▶ _About this task_:
Each line below from the line with "As cells express" to the line with "Frame 248, 08:15:00" must be copied exactly, including those two, and no picture may appear in the copy.

═════ Dataset

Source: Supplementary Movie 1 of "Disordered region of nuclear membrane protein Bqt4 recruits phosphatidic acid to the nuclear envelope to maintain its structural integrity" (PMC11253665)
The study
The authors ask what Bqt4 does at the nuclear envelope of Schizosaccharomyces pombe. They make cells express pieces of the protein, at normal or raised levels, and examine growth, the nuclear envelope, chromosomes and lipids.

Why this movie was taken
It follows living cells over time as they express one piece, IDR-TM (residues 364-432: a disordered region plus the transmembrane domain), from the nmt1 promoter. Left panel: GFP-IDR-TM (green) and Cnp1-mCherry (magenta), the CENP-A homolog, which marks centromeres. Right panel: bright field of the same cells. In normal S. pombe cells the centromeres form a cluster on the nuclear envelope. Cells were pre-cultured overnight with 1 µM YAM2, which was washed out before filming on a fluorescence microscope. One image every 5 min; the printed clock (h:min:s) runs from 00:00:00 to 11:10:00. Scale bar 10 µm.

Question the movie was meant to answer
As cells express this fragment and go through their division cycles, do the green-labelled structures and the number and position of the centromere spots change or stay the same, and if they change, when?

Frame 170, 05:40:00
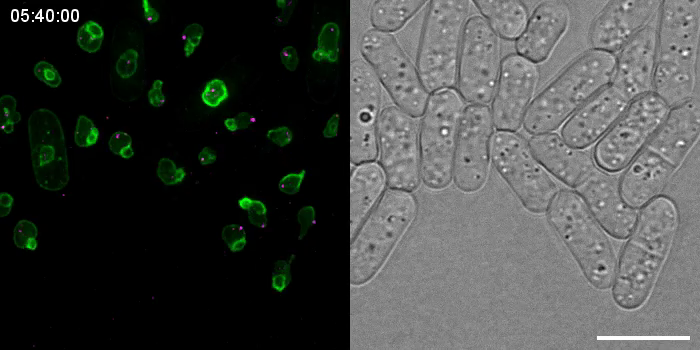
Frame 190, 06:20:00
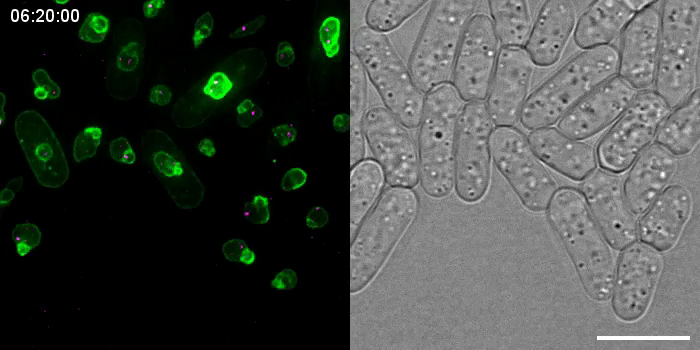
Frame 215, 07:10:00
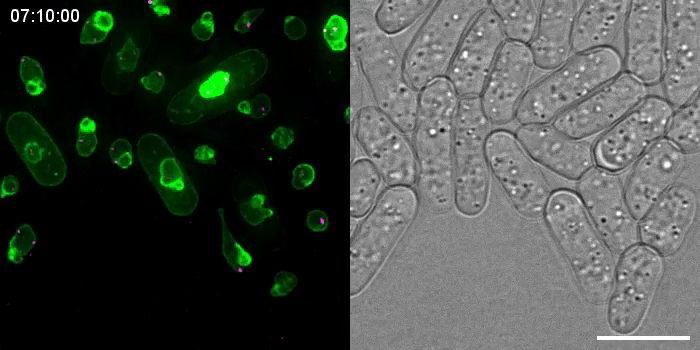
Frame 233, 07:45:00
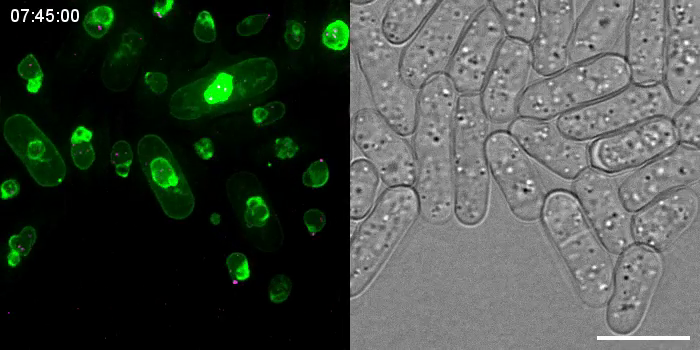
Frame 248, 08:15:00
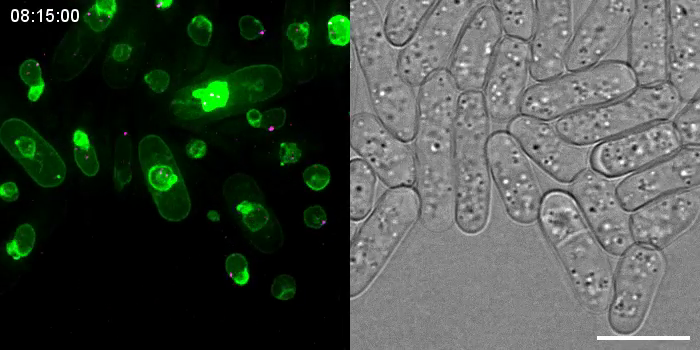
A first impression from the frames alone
A small daughter nucleus stays small and patchy for hours, then the cell septates around it. Seen: the 05:25 division is unequal. The smaller daughter becomes a compact, speckled nucleus that is still clearly smaller than its neighbours more than three hours later; a septum forms from about 08:50 without visible nuclear stretching, and the nucleus then loses its round outline. Known: fission yeast normally hold nuclear size in proportion to cell size, so an undersized nucleus should grow back. Inference: this nucleus may lack chromatin, import capacity or usable envelope, for example through chromosome loss or because fragment-rich membrane went to its sister. Failure of size recovery is not explained in the notes and could precede the abnormal septation.

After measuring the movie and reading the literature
One undersized yeast nucleus fails to catch up
In one fission yeast cell making too much of a nuclear-membrane protein fragment, a nucleus born small stayed small for over three hours while its cell grew, and the cell then built a dividing wall with all visible nuclear label on one side; two other small nuclei in the same movie, though not quite as small at the start, grew faster.

First, what could not be tested: DNA content, nuclear import, an independent envelope marker and true volume. The cause is therefore unknown, and the report rests on one nucleus.

The observation itself holds. At 5:10-5:30 a nucleus with a thick membrane whorl divides unequally; the whorl stays with the lower daughter and the upper one is a small, dim bulb. Over three hours this nucleus becomes filled and speckled and grows only from 2.76 to 3.41 µm², while its cell outline grows by about 29%. The rough nucleus/cell volume ratio is near 0.05 at both times measured, against a published normal value of 0.08.

Two other small daughters, A and G, grew faster with the same method (0.62 and 0.56 against 0.24 µm²/h). They judge the measurement able to see recovery, and they weaken the idea that losing the whorl to the sister prevents growth. But they began larger, and their descent was followed by eye. Other results go against a special defect: B and E, of normal size, also grew slowly, and in relative terms (+11%, +10%) less than the focal nucleus (+24%). Nuclear and cell growth of the focal cell are close to proportional, so "did not catch up" is safer than "stopped growing".

The focus objection was tested. Area does not depend on how ring-like the nucleus looks (r = -0.10), so a cap section is unlikely, though some underestimate is possible.

A septum appears from about 8:50-9:05 beside a compact nucleus already at one end. All visible nuclear green stays on one side, so the other compartment probably has no nucleus. The nucleus then loses its outline, and green reaches the cell outline and septum. Smallness precedes the septation; that it causes it is not shown.

Chromosome loss is open. Cnp1 spots reached both daughters, but the small one's was weaker at 5:15-5:25 and not at 5:30; later it is weak, as in several other nuclei.

The paper reports missegregation, one-sided chromosomes, cut cells and likeness to ned1 mutants, and Fig. 3C shows a related septation; I found no nuclear size or its persistence. Unequal nuclei after lipid disturbance are known. The nearest work shows low ratios correcting within about one cycle; one nucleus that did not is what is left. Movie 2 is no real test. A new case of a known kind.

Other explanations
1. Fragment-rich membrane went to the sister, starving this nucleus. For: sister kept the whorl. Against: A and G, also judged by eye to be whorl-free daughters, grew; focal green rose 72%. About 10% as sole cause.
2. Only a tangential cap in focus. For: speckled and rimless is what a cap gives, and the sections are deconvolved optical sections. Against: area is 3.00 µm² in the most ring-like quartile and 3.02 in the rest, r = -0.10, maximum 3.75 over 70-108. About 15% as full explanation; partial underestimate possible.
3. General sickness. For: B and E are slow too. Against: focal cell outline grew 29% and it septated. About 20%.
4. Normal proportional growth, with too little time to correct. For: +24% area for +29% cell area; a simple coupling model needs about four generations. Against: published cells correct faster than that. Estimated gain 1.3 µm³ per 28 µm³ of cell (about 5%), with large outline error. About 25%.
5. Tracking, duplicate-frame or display artefact: contours inspected, duplicates removed, nucleus below saturation. Under 3%.
These overlap and need not sum to one.

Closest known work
Nearest: PMC6899009 (opened, passages). Same organism; cells born with low or high nucleus/cell ratio, including wild type after asymmetric nuclear division, return toward 0.08 generally within one cycle. Left as new: one nucleus, under Bqt4-fragment overexpression, that did not.
PMC4813296 (opened, passages): fatty acid synthase inhibitor shrinks nuclei; 4 of 12 normally segregating treated cells (of 25) gave large-and-small-daughter-like products, citing Saitoh 1996. Same class of unequal division; later fate of the small nucleus not in the passages read.
PMC7619396 (opened, passages): dgk1-deleted fission yeast often form daughter nuclei of unequal sizes. Same kind of event through altered lipid supply; size recovery not in the passages read.
PMC6478680 (opened, word search without a match); PMC5436639 and PMC12090705 (listings only).

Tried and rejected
Whole-field segmentation rejected as a comparison: it outlined whorls and cytoplasm; by that count the focal nucleus was not unusually small (rank 12 of 21 to 25 of 42), which I attribute to fragments, as seen in its contour pictures. First trackers lost the nucleus. Whorl starvation not supported by A and G. Cap section tested with the ring index, unlikely but not excluded. Cnp1 as proof of chromosome loss rejected: variable at anaphase and weak later in A, D and the sister too. My first draft quoted only the 5:30 Cnp1 values; the 5:15-5:25 values point the other way and are now included.

══════════

▶ _Reply_:
As cells express this fragment and go through their division cycles, do the green-labelled structures and the number and position of the centromere spots change or stay the same, and if they change, when?

Frame 170, 05:40:00
Frame 190, 06:20:00
Frame 215, 07:10:00
Frame 233, 07:45:00
Frame 248, 08:15:00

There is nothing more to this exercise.